Recorded data:
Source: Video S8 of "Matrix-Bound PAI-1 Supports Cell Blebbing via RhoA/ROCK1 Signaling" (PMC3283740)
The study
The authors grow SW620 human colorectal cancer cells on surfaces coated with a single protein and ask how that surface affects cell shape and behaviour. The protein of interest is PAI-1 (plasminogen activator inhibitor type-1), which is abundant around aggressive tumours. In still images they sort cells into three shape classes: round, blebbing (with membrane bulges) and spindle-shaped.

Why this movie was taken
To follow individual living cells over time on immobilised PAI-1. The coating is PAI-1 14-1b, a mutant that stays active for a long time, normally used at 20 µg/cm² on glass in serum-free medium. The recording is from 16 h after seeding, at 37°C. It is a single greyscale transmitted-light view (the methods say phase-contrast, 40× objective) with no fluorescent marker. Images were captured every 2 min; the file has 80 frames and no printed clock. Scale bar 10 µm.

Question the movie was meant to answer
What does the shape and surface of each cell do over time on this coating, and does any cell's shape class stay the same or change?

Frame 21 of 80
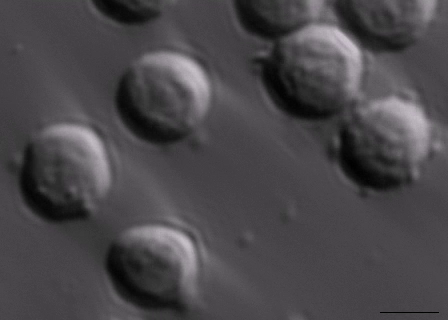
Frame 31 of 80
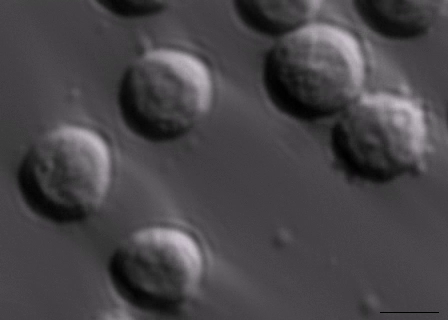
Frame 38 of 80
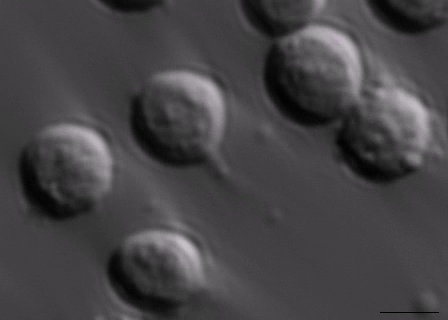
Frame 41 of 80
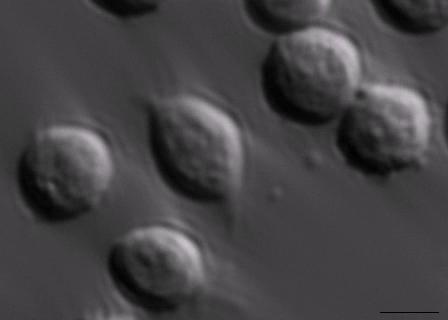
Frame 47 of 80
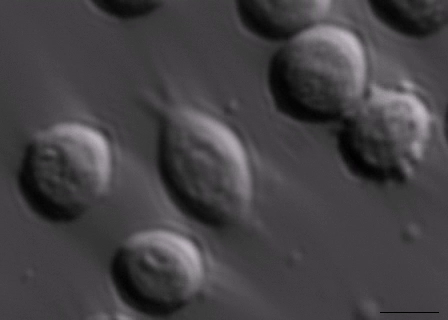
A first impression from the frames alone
A round cell becomes a bipolar spindle within about 10 min, without a sustained blebbing stage. Seen: the cell is round at frame 34, has a thin leading process at 37-39, and is lemon-shaped with a rear point by 41. It stays spindle-shaped to frame 80. Apart from brief knobs and spikes it never has the all-round blebs of the blebbing cell, and that cell never elongates. Known: round or blebbing and elongated modes are often treated as interconvertible states set by Rho/ROCK tension and by Rac-driven protrusion and adhesion. Inference: round cells on this coating may be a poised state that can go straight to spindle, with blebbing as a separate branch rather than an obligatory intermediate. The abruptness after more than an hour of roundness suggests a threshold, such as one protrusion gaining a hold. This is one cell.

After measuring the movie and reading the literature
A smooth round cancer cell abruptly turns spindle-shaped
One smooth, round colon cancer cell (1 of 4 smooth cells followed) on a PAI-1 coating put out a thin foot, slid about 11 micrometres and began turning into a spindle within about 15 minutes, with no all-over blebbing seen in the hour before, although the paper uses this movie to show a "blebbing" cell that spreads.

The tests that would establish a cause or route (adhesion and Rho/Rac sensors, faster imaging, tracking from seeding, many cells) cannot be run on these files, and no other movie repeats the full switch (0 of 3). What follows is one cell.

One of four smooth SW620 cells followed becomes a lasting spindle; the single blebbing cell does not. For over an hour the cell sits nearly still and round, with isolated knobs and spikes. At frames 35-39 one thin process extends, the body slides towards it, a rear point appears at 40, and it is lemon-shaped by 41. Relative elongation is flat at 1.47 through frame 34, passes 2 at frame 41 and 3 at 51, and ends near 3.8. The onset is abrupt; elongation takes about another hour. The first reader missed the 11 um relocation in 16 min and the larger footprint. There is no splice or drift at the event.

Full-surface blebbing is absent beforehand. Edge roughness is well below the blebbing neighbour in three arcs (AUC 0.98-1.0), and no target frame of 34 reaches the blebber's lower quartile. Against this, a few frames overlap the blebber's minimum, and single protrusions appear at frames 15-21 and 31. Brief or basal blebs could escape this imaging.

The paper already reports the event: a blebbing cell can spread and return, "or stay spread (Video S8)". The discrepancy is the starting class: the spreading cell is not visibly blebbing. The paper separates round from blebbing, counts few round cells on PAI-1, and models two states. No opened figure shows S8. Its "blebbing" S6 cell mostly scores as smooth as this one, though it bulges briefly, so the label may be loose (inference).

Delayed, adhesion-led spreading fits best: short protrusions fail until one holds. Loss of coated PAI-1 is a plausible, untested cause; population RhoA on PAI-1 does not fall, which does not help a general Rho-drop account. "Poised state" and "separate branch" are untested. Nearly all cells bleb at seeding and the blebber itself quietens, so blebbing, quiet round, then spindle fits equally well.

Drug-driven loss of blebbing with elongation in SW620 and interconversion of rounded and elongated tumour cells are known. What remains is a modest correction to one published example.

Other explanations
1) A formerly blebbing cell in a quiet pause (about 50%; compatible with the seen event): the paper plots 100% blebbing at time 0 and roughly 78% at 19 h on PAI-1, and the blebber here itself quietens, 7.15 to 4.62. Against: no blebbing in 66 recorded min. Untested; it would undo the "separate branch".
2) Blebs hidden by focus or sampling (about 20%): a neighbour's blebs are resolved in the same frames, which argues against full-surface blebbing; basal or seconds-long blebs are not excluded.
3) Cue from a neighbour (about 10%): it ends beside the lower cell, but the process forms across a clear gap.
4) Recent division or sick cell (about 5%): constant size and roundness for 66 min, no division seen.
5) Drift, splice or focus artefact (under 3%): neighbours stay put, frame differences ordinary.

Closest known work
Nearest: PMC3283740 (source, opened): same event, described as blebbing-to-spread. What is left as new is only the starting class of one cell (smooth, not visibly blebbing for 66 min) and the order process, relocation, rear point. PMC3492328 (passages opened): SW620 by DIC; round blebbing cells stop blebbing, flatten and elongate under PDGF plus Y27632; drug-induced, no PAI-1, starts from blebbing. PMC2949394 (passages opened): rounded and elongated melanoma modes interconvert under opposing Rho/ROCK and Rac; no single-cell non-blebbing start in the passages read. PMC4328143 (passages opened): threshold-like reversible switch to stable-bleb motility in zebrafish progenitors; different direction and shape.

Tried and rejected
Two texture/gradient thresholds failed to outline cells. Relief integration works for isolated cells but is direction-biased and unreliable for the lower cell. The first bleb score failed its positive control and was dropped; the angular high-pass version passed and was repeated on other arcs. It was rejected for S7, where circle fits failed (raw values there 3.7 and 7.8 were high). My earlier statement that the cell is at its smoothest just before the switch holds for the lower arc only and is withdrawn for the whole edge. Rejected readings: splice or drift; complete conversion in 10 min; "separate branch" as shown.

▸ AIM OF THE TASK
Whenever a picture appears, leave it out, and return every record exactly.

▸ OUTPUT FOR THIS EXERCISE
Source: Video S8 of "Matrix-Bound PAI-1 Supports Cell Blebbing via RhoA/ROCK1 Signaling" (PMC3283740)
The study
The authors grow SW620 human colorectal cancer cells on surfaces coated with a single protein and ask how that surface affects cell shape and behaviour. The protein of interest is PAI-1 (plasminogen activator inhibitor type-1), which is abundant around aggressive tumours. In still images they sort cells into three shape classes: round, blebbing (with membrane bulges) and spindle-shaped.

Why this movie was taken
To follow individual living cells over time on immobilised PAI-1. The coating is PAI-1 14-1b, a mutant that stays active for a long time, normally used at 20 µg/cm² on glass in serum-free medium. The recording is from 16 h after seeding, at 37°C. It is a single greyscale transmitted-light view (the methods say phase-contrast, 40× objective) with no fluorescent marker. Images were captured every 2 min; the file has 80 frames and no printed clock. Scale bar 10 µm.

Question the movie was meant to answer
What does the shape and surface of each cell do over time on this coating, and does any cell's shape class stay the same or change?

Frame 21 of 80
Frame 31 of 80
Frame 38 of 80
Frame 41 of 80
Frame 47 of 80
A first impression from the frames alone
A round cell becomes a bipolar spindle within about 10 min, without a sustained blebbing stage. Seen: the cell is round at frame 34, has a thin leading process at 37-39, and is lemon-shaped with a rear point by 41. It stays spindle-shaped to frame 80. Apart from brief knobs and spikes it never has the all-round blebs of the blebbing cell, and that cell never elongates. Known: round or blebbing and elongated modes are often treated as interconvertible states set by Rho/ROCK tension and by Rac-driven protrusion and adhesion. Inference: round cells on this coating may be a poised state that can go straight to spindle, with blebbing as a separate branch rather than an obligatory intermediate. The abruptness after more than an hour of roundness suggests a threshold, such as one protrusion gaining a hold. This is one cell.

After measuring the movie and reading the literature
A smooth round cancer cell abruptly turns spindle-shaped
One smooth, round colon cancer cell (1 of 4 smooth cells followed) on a PAI-1 coating put out a thin foot, slid about 11 micrometres and began turning into a spindle within about 15 minutes, with no all-over blebbing seen in the hour before, although the paper uses this movie to show a "blebbing" cell that spreads.

The tests that would establish a cause or route (adhesion and Rho/Rac sensors, faster imaging, tracking from seeding, many cells) cannot be run on these files, and no other movie repeats the full switch (0 of 3). What follows is one cell.

One of four smooth SW620 cells followed becomes a lasting spindle; the single blebbing cell does not. For over an hour the cell sits nearly still and round, with isolated knobs and spikes. At frames 35-39 one thin process extends, the body slides towards it, a rear point appears at 40, and it is lemon-shaped by 41. Relative elongation is flat at 1.47 through frame 34, passes 2 at frame 41 and 3 at 51, and ends near 3.8. The onset is abrupt; elongation takes about another hour. The first reader missed the 11 um relocation in 16 min and the larger footprint. There is no splice or drift at the event.

Full-surface blebbing is absent beforehand. Edge roughness is well below the blebbing neighbour in three arcs (AUC 0.98-1.0), and no target frame of 34 reaches the blebber's lower quartile. Against this, a few frames overlap the blebber's minimum, and single protrusions appear at frames 15-21 and 31. Brief or basal blebs could escape this imaging.

The paper already reports the event: a blebbing cell can spread and return, "or stay spread (Video S8)". The discrepancy is the starting class: the spreading cell is not visibly blebbing. The paper separates round from blebbing, counts few round cells on PAI-1, and models two states. No opened figure shows S8. Its "blebbing" S6 cell mostly scores as smooth as this one, though it bulges briefly, so the label may be loose (inference).

Delayed, adhesion-led spreading fits best: short protrusions fail until one holds. Loss of coated PAI-1 is a plausible, untested cause; population RhoA on PAI-1 does not fall, which does not help a general Rho-drop account. "Poised state" and "separate branch" are untested. Nearly all cells bleb at seeding and the blebber itself quietens, so blebbing, quiet round, then spindle fits equally well.

Drug-driven loss of blebbing with elongation in SW620 and interconversion of rounded and elongated tumour cells are known. What remains is a modest correction to one published example.

Other explanations
1) A formerly blebbing cell in a quiet pause (about 50%; compatible with the seen event): the paper plots 100% blebbing at time 0 and roughly 78% at 19 h on PAI-1, and the blebber here itself quietens, 7.15 to 4.62. Against: no blebbing in 66 recorded min. Untested; it would undo the "separate branch".
2) Blebs hidden by focus or sampling (about 20%): a neighbour's blebs are resolved in the same frames, which argues against full-surface blebbing; basal or seconds-long blebs are not excluded.
3) Cue from a neighbour (about 10%): it ends beside the lower cell, but the process forms across a clear gap.
4) Recent division or sick cell (about 5%): constant size and roundness for 66 min, no division seen.
5) Drift, splice or focus artefact (under 3%): neighbours stay put, frame differences ordinary.

Closest known work
Nearest: PMC3283740 (source, opened): same event, described as blebbing-to-spread. What is left as new is only the starting class of one cell (smooth, not visibly blebbing for 66 min) and the order process, relocation, rear point. PMC3492328 (passages opened): SW620 by DIC; round blebbing cells stop blebbing, flatten and elongate under PDGF plus Y27632; drug-induced, no PAI-1, starts from blebbing. PMC2949394 (passages opened): rounded and elongated melanoma modes interconvert under opposing Rho/ROCK and Rac; no single-cell non-blebbing start in the passages read. PMC4328143 (passages opened): threshold-like reversible switch to stable-bleb motility in zebrafish progenitors; different direction and shape.

Tried and rejected
Two texture/gradient thresholds failed to outline cells. Relief integration works for isolated cells but is direction-biased and unreliable for the lower cell. The first bleb score failed its positive control and was dropped; the angular high-pass version passed and was repeated on other arcs. It was rejected for S7, where circle fits failed (raw values there 3.7 and 7.8 were high). My earlier statement that the cell is at its smoothest just before the switch holds for the lower arc only and is withdrawn for the whole edge. Rejected readings: splice or drift; complete conversion in 10 min; "separate branch" as shown.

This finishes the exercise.